We reden door naar Cape Tribulation, over een slingerende weg door het regenwoud, waar we lunchten met kangoeroe-burgers op het strand. Ook hier zag het water er verleidelijk en rustig uit, maar we werden gewaarschuwd niet te dichtbij te komen vanwege de krokodillen, gevaarlijke roggen en kwallen. Na de lunch reden we stapsgewijs terug door het regenwoud. We stopten bij een bijzondere ijssalon die alleen ingrediënten uit de omtrek gebruikt (met gekke smaken als chai latte en rainforest), en bij een mooi uitzichtpunt over het woud en de zee. Ook maakten we een korte wandeling door het bos, waar onze gids uitlegde dat niet alleen de dieren, maar ook alle planten en bomen in Australië je kunnen doden (zoals een bepaald soort liaan met zeer scherpe randen die zich in je huid haakt en niet meer los laat, of een boom met zulke scherpe en dunne naalden die je niet meer uit je lichaam kan halen als ze er eenmaal in zitten). Onze gids was trouwens de Nieuw-Zeelandse versie van Steve Irwin: iemand die enthousiast in de bosjes op zoek ging naar pythons en ons demonstreerde hoe je groene mieren kan eten. Onze laatste stop was Port Douglas (het Saint Tropez van Australië) voor een laatste strandwandeling, alvorens we na een tour van in totaal twaalf uur weer aankwamen in Cairns.

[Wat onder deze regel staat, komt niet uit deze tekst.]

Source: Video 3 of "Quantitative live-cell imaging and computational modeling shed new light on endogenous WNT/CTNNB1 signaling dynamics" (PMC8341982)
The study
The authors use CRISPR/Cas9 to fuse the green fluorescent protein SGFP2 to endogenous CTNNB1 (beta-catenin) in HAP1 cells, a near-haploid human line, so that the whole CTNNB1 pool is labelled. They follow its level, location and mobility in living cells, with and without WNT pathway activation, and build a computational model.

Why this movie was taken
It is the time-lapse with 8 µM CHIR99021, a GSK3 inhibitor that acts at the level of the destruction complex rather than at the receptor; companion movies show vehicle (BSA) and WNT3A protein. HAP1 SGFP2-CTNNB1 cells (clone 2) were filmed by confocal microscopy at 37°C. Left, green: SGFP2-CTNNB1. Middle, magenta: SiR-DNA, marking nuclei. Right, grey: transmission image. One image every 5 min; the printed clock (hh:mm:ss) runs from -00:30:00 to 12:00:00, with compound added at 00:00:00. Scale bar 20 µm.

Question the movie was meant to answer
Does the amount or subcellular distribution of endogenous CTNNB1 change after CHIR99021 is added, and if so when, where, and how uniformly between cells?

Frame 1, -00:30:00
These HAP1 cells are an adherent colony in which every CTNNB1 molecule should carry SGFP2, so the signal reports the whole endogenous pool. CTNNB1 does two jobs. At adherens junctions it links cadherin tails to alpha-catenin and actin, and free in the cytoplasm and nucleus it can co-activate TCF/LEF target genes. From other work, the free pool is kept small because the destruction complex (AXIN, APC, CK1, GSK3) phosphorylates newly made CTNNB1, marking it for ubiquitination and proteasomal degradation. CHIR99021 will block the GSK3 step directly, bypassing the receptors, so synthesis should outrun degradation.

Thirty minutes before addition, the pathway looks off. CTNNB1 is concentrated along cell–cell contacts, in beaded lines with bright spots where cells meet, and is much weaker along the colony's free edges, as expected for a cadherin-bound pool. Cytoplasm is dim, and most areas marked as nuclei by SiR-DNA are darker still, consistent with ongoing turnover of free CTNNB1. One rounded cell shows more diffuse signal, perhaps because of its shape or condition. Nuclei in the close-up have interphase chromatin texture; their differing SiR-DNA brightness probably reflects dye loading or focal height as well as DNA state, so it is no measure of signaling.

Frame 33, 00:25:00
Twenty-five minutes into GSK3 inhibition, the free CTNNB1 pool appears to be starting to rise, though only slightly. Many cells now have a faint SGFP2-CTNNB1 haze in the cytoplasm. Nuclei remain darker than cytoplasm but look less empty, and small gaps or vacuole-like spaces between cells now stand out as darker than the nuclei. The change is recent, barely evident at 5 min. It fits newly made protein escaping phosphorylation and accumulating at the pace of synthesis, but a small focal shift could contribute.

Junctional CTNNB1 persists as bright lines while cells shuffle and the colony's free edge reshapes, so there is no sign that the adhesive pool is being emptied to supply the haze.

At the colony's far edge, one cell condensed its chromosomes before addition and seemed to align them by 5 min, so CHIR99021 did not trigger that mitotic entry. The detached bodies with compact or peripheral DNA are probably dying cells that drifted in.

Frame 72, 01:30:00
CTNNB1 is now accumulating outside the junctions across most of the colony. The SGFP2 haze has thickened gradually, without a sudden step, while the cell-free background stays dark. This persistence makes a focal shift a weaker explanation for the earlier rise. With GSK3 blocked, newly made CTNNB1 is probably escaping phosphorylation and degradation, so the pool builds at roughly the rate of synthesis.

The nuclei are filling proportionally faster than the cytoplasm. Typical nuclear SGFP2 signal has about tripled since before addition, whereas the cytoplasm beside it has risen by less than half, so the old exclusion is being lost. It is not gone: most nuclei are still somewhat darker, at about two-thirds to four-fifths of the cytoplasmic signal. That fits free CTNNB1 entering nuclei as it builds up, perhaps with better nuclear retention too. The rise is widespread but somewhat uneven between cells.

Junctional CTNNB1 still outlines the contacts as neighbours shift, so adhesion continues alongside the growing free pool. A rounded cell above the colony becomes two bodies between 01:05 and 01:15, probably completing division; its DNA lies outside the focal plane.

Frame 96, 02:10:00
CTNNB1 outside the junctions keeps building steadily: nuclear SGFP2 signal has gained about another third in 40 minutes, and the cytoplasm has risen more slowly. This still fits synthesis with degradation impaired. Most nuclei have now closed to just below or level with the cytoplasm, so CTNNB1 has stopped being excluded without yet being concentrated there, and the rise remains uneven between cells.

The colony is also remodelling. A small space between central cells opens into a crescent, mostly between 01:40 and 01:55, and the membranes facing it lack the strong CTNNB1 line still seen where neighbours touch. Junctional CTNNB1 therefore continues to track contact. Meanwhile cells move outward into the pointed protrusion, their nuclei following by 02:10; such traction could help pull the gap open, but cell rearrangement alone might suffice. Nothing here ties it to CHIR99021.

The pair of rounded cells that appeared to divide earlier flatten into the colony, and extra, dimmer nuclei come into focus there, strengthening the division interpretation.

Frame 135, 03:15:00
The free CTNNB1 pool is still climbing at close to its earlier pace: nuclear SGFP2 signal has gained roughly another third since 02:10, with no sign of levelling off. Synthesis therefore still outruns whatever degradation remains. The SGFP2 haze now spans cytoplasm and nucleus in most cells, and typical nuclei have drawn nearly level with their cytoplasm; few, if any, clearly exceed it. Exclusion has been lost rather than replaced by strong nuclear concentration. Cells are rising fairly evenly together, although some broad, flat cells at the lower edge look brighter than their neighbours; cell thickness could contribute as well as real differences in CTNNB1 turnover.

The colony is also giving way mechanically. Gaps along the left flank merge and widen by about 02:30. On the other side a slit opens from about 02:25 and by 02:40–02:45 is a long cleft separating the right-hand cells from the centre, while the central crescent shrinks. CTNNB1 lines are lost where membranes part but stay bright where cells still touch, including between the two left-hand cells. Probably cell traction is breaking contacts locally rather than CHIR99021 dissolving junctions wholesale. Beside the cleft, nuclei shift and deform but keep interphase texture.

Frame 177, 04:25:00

Het regenwoud had ik gehad; tijd voor het rif. Woensdag meldde ik me om 7:30 in de haven voor mijn snorkeltour. De boot was een grote boot vol backpackers en een jonge crew. In de brandende hitte voeren we een uurtje over de oceaan, tot we aankwamen bij het Great Barrier Reef dat zich ruim 2500 km langs de kust uitstrekt.
Onze eerste stop was een zandbank in het midden van het rif (dat vanwege het eb leek op een klein tropisch eiland), van waar we de zee in liepen voor de eerste snorkelsessie. Het koraal leek erg op dat in de Whitsundays (prachtige kleuren en veel felgekleurde vissen), maar het water was helderder, waardoor je meters naar voren en naar beneden kon kijken. Een stuk of vijf crewleden gaven een soortement ‘tours’ door het rif: ze zwommen met ons naar mooie plekjes, lieten gave dingen zien (zoals zeesterren en zeekomkommers) en vertelden over het ecosysteem van het rif. Na een uurtje of twee was er lunch, en daarna voeren we naar een nieuw plekje. Hier was de zee ruiger en het water dieper (10-15 meter, maar je kon tot op de bodem kijken). Ik volgde mijn favoriete bemanningslid op zijn tour, die ons gigantische sting rays liet zien (serieus 2-3 meter lang en een meter breed). Ook zagen we een barracuda en natuurlijk schattige Nemo’s in hun anemoon. Na het snorkelen namen we een korte tour in een boot met een glazen bodem voor wat ‘droogsnorkelen’. Rond 15:30 voeren we weer terug naar de haven en kregen we kaasblokjes en chocoladecake als middagsnack.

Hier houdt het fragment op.